Recorded data section start
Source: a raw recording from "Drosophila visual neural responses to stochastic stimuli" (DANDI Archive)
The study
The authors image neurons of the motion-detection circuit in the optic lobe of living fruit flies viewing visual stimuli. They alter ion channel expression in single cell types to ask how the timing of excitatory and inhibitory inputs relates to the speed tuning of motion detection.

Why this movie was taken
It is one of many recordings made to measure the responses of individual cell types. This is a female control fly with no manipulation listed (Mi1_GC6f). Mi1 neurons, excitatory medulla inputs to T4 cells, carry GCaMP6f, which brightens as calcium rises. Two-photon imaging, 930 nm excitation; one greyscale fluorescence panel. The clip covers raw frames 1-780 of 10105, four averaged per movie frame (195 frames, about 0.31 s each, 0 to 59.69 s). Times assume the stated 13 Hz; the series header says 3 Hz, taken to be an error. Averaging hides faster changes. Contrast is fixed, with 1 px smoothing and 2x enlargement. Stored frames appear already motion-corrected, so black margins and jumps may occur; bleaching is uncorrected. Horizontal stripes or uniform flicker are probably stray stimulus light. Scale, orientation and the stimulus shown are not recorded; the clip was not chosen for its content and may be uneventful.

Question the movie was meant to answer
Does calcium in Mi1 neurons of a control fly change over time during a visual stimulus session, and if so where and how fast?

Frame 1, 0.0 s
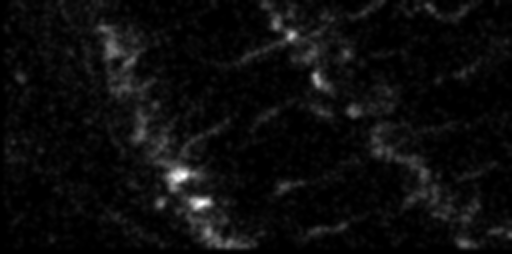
Mi1 neurons repeat once per column of the medulla, so each one reports brightness from roughly one point in visual space. From other work, light hyperpolarizes L1 cells, whose glutamate release otherwise inhibits Mi1 through chloride channels; GABA inputs also help shape the response, and Mi1 keeps responding when its own glutamate-gated chloride channel is removed (PMC6845231). When light rises, L1 releases less, Mi1 is relieved of inhibition, depolarizes and admits calcium, and its acetylcholine excites T4 dendrites in layer M10. T4 combines this input with differently timed excitation and inhibition to detect moving bright edges. The recording asks when and where that calcium rises in unmanipulated Mi1 cells, the baseline against which altered channel expression can be judged.

Here the Mi1 arbors form two ragged bands across the columns, joined by thin, roughly parallel neurites that run along each cell's axis between layers. The bands probably belong to two of the layers where Mi1 branches, M1, M5 and M9–10, but without orientation I cannot say which.

Most arbors and neurites are dim, consistent with low calcium. Two neighbouring clumps in one band are far brighter, and a few smaller spots stand out in the other. These columns may be active, or may simply hold more GCaMP6f or more membrane in the focal plane; only change over time can separate these.

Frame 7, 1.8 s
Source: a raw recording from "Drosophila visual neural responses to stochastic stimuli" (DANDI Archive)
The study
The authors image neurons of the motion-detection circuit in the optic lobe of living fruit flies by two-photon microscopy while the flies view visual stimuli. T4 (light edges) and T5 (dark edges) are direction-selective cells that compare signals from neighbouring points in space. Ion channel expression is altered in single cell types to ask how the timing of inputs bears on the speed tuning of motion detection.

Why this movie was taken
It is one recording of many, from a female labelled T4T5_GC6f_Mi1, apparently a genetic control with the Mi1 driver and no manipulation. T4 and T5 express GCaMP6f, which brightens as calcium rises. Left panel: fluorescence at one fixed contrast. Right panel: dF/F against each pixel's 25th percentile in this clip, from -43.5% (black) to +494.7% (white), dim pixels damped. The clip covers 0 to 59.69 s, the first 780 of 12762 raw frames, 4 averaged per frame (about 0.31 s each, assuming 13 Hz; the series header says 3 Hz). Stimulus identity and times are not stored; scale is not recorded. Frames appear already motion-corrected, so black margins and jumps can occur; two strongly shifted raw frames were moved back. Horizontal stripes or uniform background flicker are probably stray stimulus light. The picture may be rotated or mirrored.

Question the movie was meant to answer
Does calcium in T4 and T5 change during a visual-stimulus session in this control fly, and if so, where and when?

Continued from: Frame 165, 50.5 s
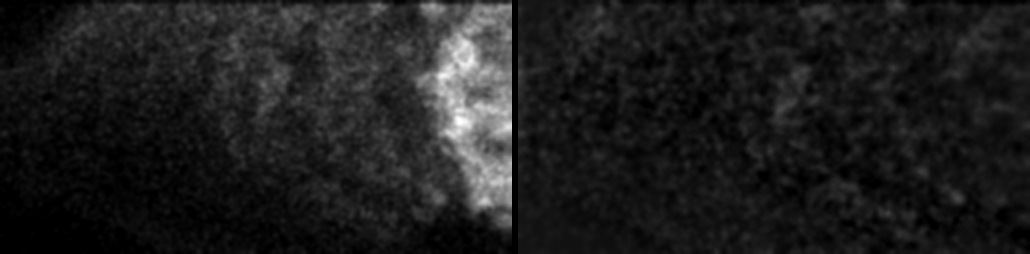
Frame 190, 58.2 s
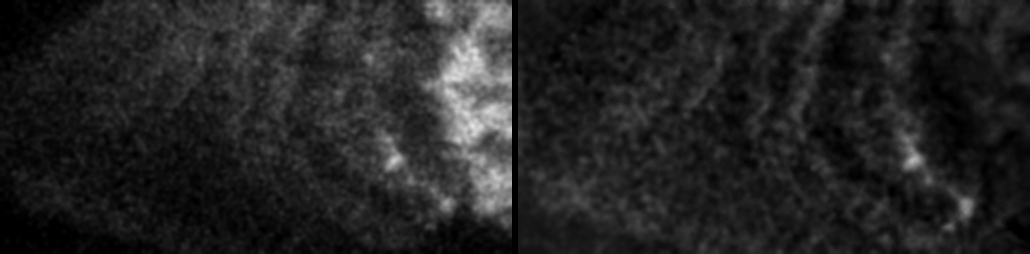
The T4/T5 processes of the curved strip that was active from 27 to 32 s are active again, and again for about 5 s. The strip rises at 51.1 to 51.4 s, is strongest at 52.3 s with its main clump in the same lower part as before, is still bright at 54.8 s and declines through 56.6 s, in raw fluorescence too. The bright tissue shifts only modestly, and the strip holds its place once this is removed, so calcium entry is likely. As before, the rest of the neuropil is quiet and the background light is low, so these cells are probably driven, or released from inhibition, during a dark phase of the display. This outlasts a brief GCaMP6f transient, suggesting continued or repeated input.

From 56.9 s the background and the whole neuropil brighten, signal appears near the lower margin close to the bright tissue, and a separate set brightens at the upper far side. By 57.5 s a strip next to the bright tissue is bright and still is at 58.2 s. It is the strip that flashed at 9 and 33 s, not the sustained one. Parallel bands appear with it; they may carry weak calcium in several layers, or a focus shift, since the bright tissue changes texture.

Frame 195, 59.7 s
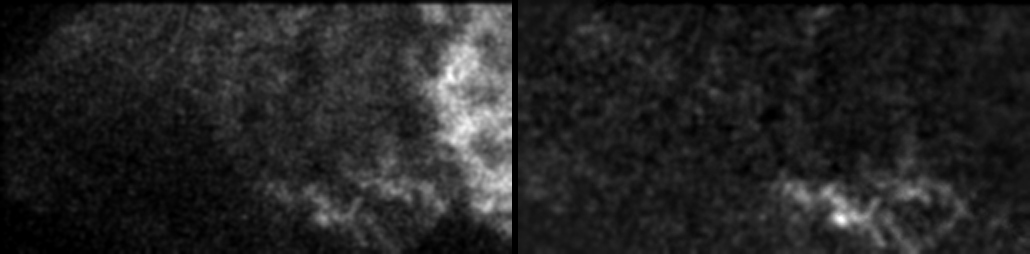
T4/T5 processes end the clip with activity spreading along the lower neuropil, away from the bright tissue. The upper clump of the strip next to the bright tissue outlasts the parallel bands at 58.5 s and fades by 59.1 s, supporting calcium there. Its response is brief, as at 9 s. The strip's lower clump dims, then flares at 59.1 s as weaker spots appear near the lower margin. By 59.4 s those spots have become a strong patch, and by 59.7 s the signal reaches farther into the middle neuropil as a branching network, in raw fluorescence too, perhaps dendrites or terminals.

The bright tissue moves far less than this spread, so successive calcium entry is likely, possibly from an edge crossing neighbouring retinotopic positions. The path and pace match the start of the sequence at 11.1 to 11.7 s almost exactly, about 48 s earlier, and again follow a flash of the strip next to the bright tissue. The same cells are therefore probably being driven by a repeat of the same stimulus. The sequences at 34 and 46 s ran the other way in a separate, parallel band, which fits layers with opposite preferred directions. Layer number, T4 versus T5 and the stimulus itself are not recorded here.

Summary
T4 and T5 compare light signals from neighbouring points in space, and preferred-direction motion depolarises them. Calcium enters and GCaMP6f brightens. Here the cells stay near rest until 8 s, then respond in a repeating programme. When the background first brightens, a strip next to the bright tissue flashes (9 to 10 s), and activity then sweeps from the lower margin into the middle neuropil (11.1 to 12.9 s). Small patches follow (13 to 23 s), and the same sweep repeats (23.4 to 24.9 s). A second strip then holds raised calcium from 26.8 to about 32 s, through several brain shifts. From 32.4 s the widest burst begins: the first strip flashes again and activity runs along another band, in the opposite direction (33.8 to 35.1 s). After quiet from about 38.8 to 44 s, that reverse sweep repeats (45.5 to 47 s). The sustained strip returns (51.1 to 56.6 s), then the first strip, and at 59.1 to 59.7 s the first sweep starts again. Such ordered recruitment suits retinotopic cells driven by edges moving in alternating directions.

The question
Yes. Calcium very probably changes in T4/T5 processes, in restricted groups within curved parallel bands. The clearest evidence is the strip that moves with the brain yet stays bright (28.0 to 30.5 s) and the sweeps that travel much farther than the tissue shifts (11.1 to 12.9, 23.4 to 24.9, 33.8 to 35.1 and 45.5 to 47 s). The responses are very probably tied to the stimulus. They recur at about 12, 24 and 48 s intervals, and background light outside the tissue rises near 8 and 32 s, falls around 22 to 26 and 46 to 50 s, and rises again near 57 s. In two other control flies the background rises and falls at nearly the same times, so a shared stimulus programme is likely. The bright tissue shows no localised response, only slow drift and a diffuse rise of about 14% at 32 to 34.5 s that coincides with movement. Rims are movement. The stimulus itself, T4 versus T5 and layer number are not recorded; all times assume the 13 Hz rate.

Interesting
1. The two directions of travel use different bands. With brain shifts removed, the 12 and 24 s sweeps share one band, the 34 and 46 s sweeps share another, and the two strips make a third and fourth, roughly a tenth of the field's width apart. In other work T4/T5 axons end in four lobula plate layers, one for each cardinal direction (PMC5582866), so this neuropil is probably lobula plate. I am confident of the separate bands, moderately of the layers. Edges in four directions with a layer marker would test it.

2. Each sweep occurs twice in the same direction, once around a rise in background light and once during a fall. A light edge followed by a dark edge would do this, with T4 and then T5 cells of one preferred direction sharing a layer. Confidence is moderate to low. Subtype-specific drivers and the stimulus record would settle it.

3. One strip stays active for about 5 s in each of the two dark phases that follow a falling background, but not in the dark opening of the clip. Its cells may receive lasting input after a dark edge, or be released from inhibition. I am sure of the repeat and duration, not the cause. Longer dark periods and voltage imaging would separate these.
Recorded data section end
■ What is being asked: Could you return exactly the stretch of the data above that starts at the line with "Frame 7, 1.8 s" and ends at the line with "Does calcium in T4", both lines included?

■ Solved problem:
Frame 7, 1.8 s
Source: a raw recording from "Drosophila visual neural responses to stochastic stimuli" (DANDI Archive)
The study
The authors image neurons of the motion-detection circuit in the optic lobe of living fruit flies by two-photon microscopy while the flies view visual stimuli. T4 (light edges) and T5 (dark edges) are direction-selective cells that compare signals from neighbouring points in space. Ion channel expression is altered in single cell types to ask how the timing of inputs bears on the speed tuning of motion detection.

Why this movie was taken
It is one recording of many, from a female labelled T4T5_GC6f_Mi1, apparently a genetic control with the Mi1 driver and no manipulation. T4 and T5 express GCaMP6f, which brightens as calcium rises. Left panel: fluorescence at one fixed contrast. Right panel: dF/F against each pixel's 25th percentile in this clip, from -43.5% (black) to +494.7% (white), dim pixels damped. The clip covers 0 to 59.69 s, the first 780 of 12762 raw frames, 4 averaged per frame (about 0.31 s each, assuming 13 Hz; the series header says 3 Hz). Stimulus identity and times are not stored; scale is not recorded. Frames appear already motion-corrected, so black margins and jumps can occur; two strongly shifted raw frames were moved back. Horizontal stripes or uniform background flicker are probably stray stimulus light. The picture may be rotated or mirrored.

Question the movie was meant to answer
Does calcium in T4 and T5 change during a visual-stimulus session in this control fly, and if so, where and when?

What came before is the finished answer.